● **EXERCISE DATA**
================================

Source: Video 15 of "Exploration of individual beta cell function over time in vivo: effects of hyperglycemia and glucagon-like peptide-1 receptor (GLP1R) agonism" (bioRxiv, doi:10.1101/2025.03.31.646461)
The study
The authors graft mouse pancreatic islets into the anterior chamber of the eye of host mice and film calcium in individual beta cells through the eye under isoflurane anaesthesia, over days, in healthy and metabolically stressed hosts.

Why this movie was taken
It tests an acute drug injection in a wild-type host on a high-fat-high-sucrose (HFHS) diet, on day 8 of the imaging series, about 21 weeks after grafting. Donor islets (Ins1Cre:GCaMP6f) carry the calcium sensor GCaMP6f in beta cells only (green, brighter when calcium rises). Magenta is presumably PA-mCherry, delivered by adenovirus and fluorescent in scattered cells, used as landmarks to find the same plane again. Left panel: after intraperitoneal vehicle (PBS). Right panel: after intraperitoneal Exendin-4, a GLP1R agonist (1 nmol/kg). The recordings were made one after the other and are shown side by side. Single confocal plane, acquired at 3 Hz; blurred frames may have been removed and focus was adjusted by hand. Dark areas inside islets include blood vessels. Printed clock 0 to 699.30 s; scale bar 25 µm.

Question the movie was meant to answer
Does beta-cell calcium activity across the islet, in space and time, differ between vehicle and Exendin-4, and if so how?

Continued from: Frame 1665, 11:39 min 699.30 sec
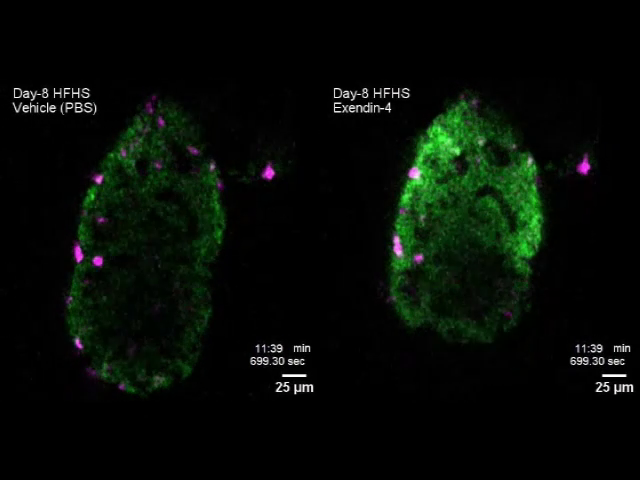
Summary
In beta cells, glucose metabolism closes KATP channels, voltage-gated calcium channels open, and gap junctions pass depolarisation to neighbours. GLP1R-driven cAMP is known to strengthen this process.

Both recordings began quiet, the vehicle islet about twice as bright. Under Exendin-4, cells fired in groups from about 60 s, then held long regional elevations until about 270 s. The lower half dropped at about 230 s while the upper half stayed active. After a near-islet-wide rise at 285 to 295 s, most cells were quiet until about 440 s, except for one lower flank, which fired alone at about 332 to 344, 379 to 387 and 400 to 416 s. Regions then cycled on different schedules, recruited most of the islet from the pole upward between 551 and 583 s, and pulsed nearly together at about 605 to 625 and 640 to 665 s. The last shared elevation began at about 680 s, and the lower half was probably leaving it by 697.5 s.

Vehicle cells stayed quiet until about 183 s. The rim beside the tip then pulsed for a few seconds at a time, mostly every 16 to 22 s until 355 s and less regularly afterwards, and the opposite upper rim joined from about 267 s. Some pulses ran along the rim; none clearly spread inward. Repeated apparent pinching and splitting were motion.

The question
Yes, activity differs in this islet. Under Exendin-4, calcium elevations are stronger, longer and wider; under vehicle, they are brief, recurring and confined to the rim. By one fixed threshold, Exendin-4 activity reached about 60 to 90% of the imaged islet in its widest episodes, whereas vehicle activity never exceeded about 14%. Exendin-4 activity is not steadily synchronous: regional firing alternates with near-islet-wide episodes. The frames at 237–238 s show half the islet active, those at 620 and 650 s near-islet-wide pulses, and those at 694–695 s the fairest comparison, with well-matched landmarks. The drug period does not simply add pulses; the late Exendin-4 pulses start about 35 to 40 s apart, slower than the vehicle rim.

The movie answers partly. The contrast is clear, but its cause is not: this is one islet recorded sequentially, with focus shifts and possible drift in glucose or anaesthesia. The same paper's undrugged recordings of what looks like the same islet weaken a simple drug reading. On day 0 it held a long elevation over most of the plane for about 110 s, and on day 7 it fired large rim pulses. Coupling was not measured.

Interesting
First, under Exendin-4 the upper half is active above a quieter lower half at 238 s, at 294 s and again at 699 s, with a similar border. In the undrugged day-0 recording, repeated pulses fill the upper half and stop at a similar level. This could be a stable functional territory, independent of the drug, set by weaker coupling or differing excitability. Confidence is moderate to good, because planes vary and the border is sometimes crossed. Volumetric imaging with photobleaching recovery of a gap-junction-permeant dye could test it.

Second, the lower flank opposite the paired landmarks fires alone several times between about 313 and 416 s and is then active in the wider recovery from 438 s. It may be an excitable, early-recovering group, but the tip led at about 60 s and 285 s, and the pole at 551 s, so confidence as fixed leaders is low. Repeated recordings and targeted optogenetic silencing could test it.

Third, the vehicle rim is a local oscillator with a period of roughly 16 to 22 s. The same rims pulsed roughly every 14 to 17 s on day 7 without drug, but much more strongly. The oscillator seems to persist while its strength and reach vary from day to day, and Exendin-4 may act on that reach. Confidence is good for the repetition and low for the drug effect. Motion-corrected single-cell traces, and local stimulation with and without Exendin-4 in alternating order, could test this.

================================

● **TASK**
Repeat the records above line by line, from the first line through the line that contains "Continued from: Frame".

● **WRITTEN REPLY**
Source: Video 15 of "Exploration of individual beta cell function over time in vivo: effects of hyperglycemia and glucagon-like peptide-1 receptor (GLP1R) agonism" (bioRxiv, doi:10.1101/2025.03.31.646461)
The study
The authors graft mouse pancreatic islets into the anterior chamber of the eye of host mice and film calcium in individual beta cells through the eye under isoflurane anaesthesia, over days, in healthy and metabolically stressed hosts.

Why this movie was taken
It tests an acute drug injection in a wild-type host on a high-fat-high-sucrose (HFHS) diet, on day 8 of the imaging series, about 21 weeks after grafting. Donor islets (Ins1Cre:GCaMP6f) carry the calcium sensor GCaMP6f in beta cells only (green, brighter when calcium rises). Magenta is presumably PA-mCherry, delivered by adenovirus and fluorescent in scattered cells, used as landmarks to find the same plane again. Left panel: after intraperitoneal vehicle (PBS). Right panel: after intraperitoneal Exendin-4, a GLP1R agonist (1 nmol/kg). The recordings were made one after the other and are shown side by side. Single confocal plane, acquired at 3 Hz; blurred frames may have been removed and focus was adjusted by hand. Dark areas inside islets include blood vessels. Printed clock 0 to 699.30 s; scale bar 25 µm.

Question the movie was meant to answer
Does beta-cell calcium activity across the islet, in space and time, differ between vehicle and Exendin-4, and if so how?

Continued from: Frame 1665, 11:39 min 699.30 sec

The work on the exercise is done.